Ondertussen groeide ik snel op en werd flink en stralend van gezondheid. Slechts zelden, en dan nog heel vluchtig, dacht ik aan het ouderlijke huis en alles wat daarbij behoorde. Wat vader mij geleerd had verdween zo goed als geheel uit mijn herinnering. Door de nonnen werden we in allerlei kennis en praktische dingen onderricht. Wat het onderwijs betreft, daar was niets op aan te merken, maar ondertussen was ik geheel rooms geworden. Tenslotte bevredigde de eenvoudige kinderspelletjes, de mooie handwerken en wat dies meer zij ons niet meer. We verlangden naar de tijd dat we het klooster zouden mogen verlaten en de wereld in gaan. Van de ellende van de oorlog hadden wij weinig vernomen en we hadden er geen vermoeden van hoeveel armoede en ontbering er overal geleden werd, terwijl wij zorgeloos onze tijd doorbrachten.

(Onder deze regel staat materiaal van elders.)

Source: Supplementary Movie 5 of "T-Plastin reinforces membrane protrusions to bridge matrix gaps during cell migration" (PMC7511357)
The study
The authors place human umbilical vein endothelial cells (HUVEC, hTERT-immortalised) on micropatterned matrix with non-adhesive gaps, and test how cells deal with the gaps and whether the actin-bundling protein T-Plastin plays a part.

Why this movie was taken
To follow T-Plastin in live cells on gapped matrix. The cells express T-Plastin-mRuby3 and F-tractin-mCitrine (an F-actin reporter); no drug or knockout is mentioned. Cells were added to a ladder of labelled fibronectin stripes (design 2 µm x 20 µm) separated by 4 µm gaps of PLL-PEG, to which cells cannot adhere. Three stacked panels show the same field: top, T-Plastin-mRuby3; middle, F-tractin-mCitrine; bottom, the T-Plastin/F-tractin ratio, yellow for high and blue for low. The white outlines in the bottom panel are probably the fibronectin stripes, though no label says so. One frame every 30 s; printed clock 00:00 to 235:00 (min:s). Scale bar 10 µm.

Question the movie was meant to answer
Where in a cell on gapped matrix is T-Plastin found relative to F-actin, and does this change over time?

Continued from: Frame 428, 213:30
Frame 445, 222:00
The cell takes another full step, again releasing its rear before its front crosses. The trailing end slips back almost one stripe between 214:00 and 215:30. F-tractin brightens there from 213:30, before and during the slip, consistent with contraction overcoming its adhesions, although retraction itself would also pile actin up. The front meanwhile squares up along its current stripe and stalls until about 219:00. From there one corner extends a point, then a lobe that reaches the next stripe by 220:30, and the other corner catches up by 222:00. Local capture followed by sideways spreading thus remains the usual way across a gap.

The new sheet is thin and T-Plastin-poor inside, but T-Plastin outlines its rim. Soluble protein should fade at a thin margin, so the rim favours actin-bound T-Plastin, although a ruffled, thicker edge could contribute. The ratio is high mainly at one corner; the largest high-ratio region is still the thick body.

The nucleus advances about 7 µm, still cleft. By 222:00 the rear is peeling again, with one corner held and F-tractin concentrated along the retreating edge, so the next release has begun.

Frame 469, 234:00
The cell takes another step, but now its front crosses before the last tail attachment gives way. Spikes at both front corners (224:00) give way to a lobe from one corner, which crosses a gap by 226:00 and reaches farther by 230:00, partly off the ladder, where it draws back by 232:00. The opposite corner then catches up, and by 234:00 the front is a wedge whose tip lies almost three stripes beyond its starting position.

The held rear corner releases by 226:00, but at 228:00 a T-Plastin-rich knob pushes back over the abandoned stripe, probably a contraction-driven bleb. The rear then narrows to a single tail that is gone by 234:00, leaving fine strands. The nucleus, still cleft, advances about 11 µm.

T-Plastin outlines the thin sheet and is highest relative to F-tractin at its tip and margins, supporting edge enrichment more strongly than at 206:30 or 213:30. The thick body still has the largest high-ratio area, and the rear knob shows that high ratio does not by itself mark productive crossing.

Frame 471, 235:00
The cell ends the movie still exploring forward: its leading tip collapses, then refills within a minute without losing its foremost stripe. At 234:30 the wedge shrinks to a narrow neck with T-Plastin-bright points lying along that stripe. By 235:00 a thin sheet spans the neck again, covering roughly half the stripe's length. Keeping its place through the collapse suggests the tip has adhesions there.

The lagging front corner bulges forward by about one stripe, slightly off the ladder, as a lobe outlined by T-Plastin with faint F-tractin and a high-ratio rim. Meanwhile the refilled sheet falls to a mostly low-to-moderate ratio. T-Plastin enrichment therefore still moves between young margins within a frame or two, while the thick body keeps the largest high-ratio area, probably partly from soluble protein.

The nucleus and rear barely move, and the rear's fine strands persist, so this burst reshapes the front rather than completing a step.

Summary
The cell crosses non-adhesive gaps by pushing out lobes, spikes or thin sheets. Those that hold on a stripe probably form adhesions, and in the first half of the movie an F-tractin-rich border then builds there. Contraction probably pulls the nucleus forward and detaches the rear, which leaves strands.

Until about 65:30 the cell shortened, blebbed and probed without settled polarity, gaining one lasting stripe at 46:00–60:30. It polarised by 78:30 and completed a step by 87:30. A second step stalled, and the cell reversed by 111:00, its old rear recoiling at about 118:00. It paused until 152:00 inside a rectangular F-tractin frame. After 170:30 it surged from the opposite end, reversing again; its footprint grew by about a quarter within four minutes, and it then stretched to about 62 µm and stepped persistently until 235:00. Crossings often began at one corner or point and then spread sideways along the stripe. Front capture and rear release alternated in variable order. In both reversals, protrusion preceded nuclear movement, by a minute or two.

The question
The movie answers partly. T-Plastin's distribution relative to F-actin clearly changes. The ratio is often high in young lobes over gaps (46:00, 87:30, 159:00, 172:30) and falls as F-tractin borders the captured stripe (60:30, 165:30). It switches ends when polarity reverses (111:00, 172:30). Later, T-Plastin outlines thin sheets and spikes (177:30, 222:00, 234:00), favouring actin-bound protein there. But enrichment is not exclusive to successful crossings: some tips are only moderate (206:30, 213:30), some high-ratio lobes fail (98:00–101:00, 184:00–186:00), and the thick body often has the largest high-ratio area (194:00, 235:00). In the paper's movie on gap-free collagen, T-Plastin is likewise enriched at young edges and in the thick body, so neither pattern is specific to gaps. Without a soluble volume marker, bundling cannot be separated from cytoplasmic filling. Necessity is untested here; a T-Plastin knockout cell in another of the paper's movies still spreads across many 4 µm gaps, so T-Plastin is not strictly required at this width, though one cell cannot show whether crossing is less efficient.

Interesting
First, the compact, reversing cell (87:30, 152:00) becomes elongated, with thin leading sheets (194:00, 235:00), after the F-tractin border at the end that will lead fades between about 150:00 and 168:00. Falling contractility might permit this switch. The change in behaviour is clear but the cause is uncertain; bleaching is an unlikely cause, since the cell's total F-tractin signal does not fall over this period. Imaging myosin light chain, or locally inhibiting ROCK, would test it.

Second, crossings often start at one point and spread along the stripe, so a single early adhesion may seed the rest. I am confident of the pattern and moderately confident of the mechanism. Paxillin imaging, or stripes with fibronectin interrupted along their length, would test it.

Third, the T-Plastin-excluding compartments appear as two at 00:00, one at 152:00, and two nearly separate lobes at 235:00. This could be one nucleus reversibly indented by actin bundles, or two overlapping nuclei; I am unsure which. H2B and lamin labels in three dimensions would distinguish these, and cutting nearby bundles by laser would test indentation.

Toen ik ongeveer zestien jaren oud was, kwam op een dag een edelman, Hallerström geheten, zijn dochter Thekla halen, om haar mede te nemen naar zijn slot aan de oevers van de Donau. Hij gaf haar toestemming één van haar vriendinnetjes mede te nemen. Zij koos mij en de moeder overste stemde hier mee in, temeer daar zij niet goed wist wat zij met mij aan zou moeten vangen als ik de school ontgroeid zou zijn.
Zelf wilde ik wat gaarne het klooster verlaten, niet omdat de godsdienst mij kwelde, maar om de wereld in te kunnen trekken en te gaan genieten van het schone wat het leven biedt.
Vandaar dat ik het afscheid zeer licht opnam en mij bijzonder verheugde toen ik met Thekla in de reiskoets zat, begeleid door enige jonkers te paard, die ons allerlei beleefdheden bewezen, waaraan zij dwaze vleierijen toevoegden, die onze jonge oren en harten maar al te gaarne opvingen.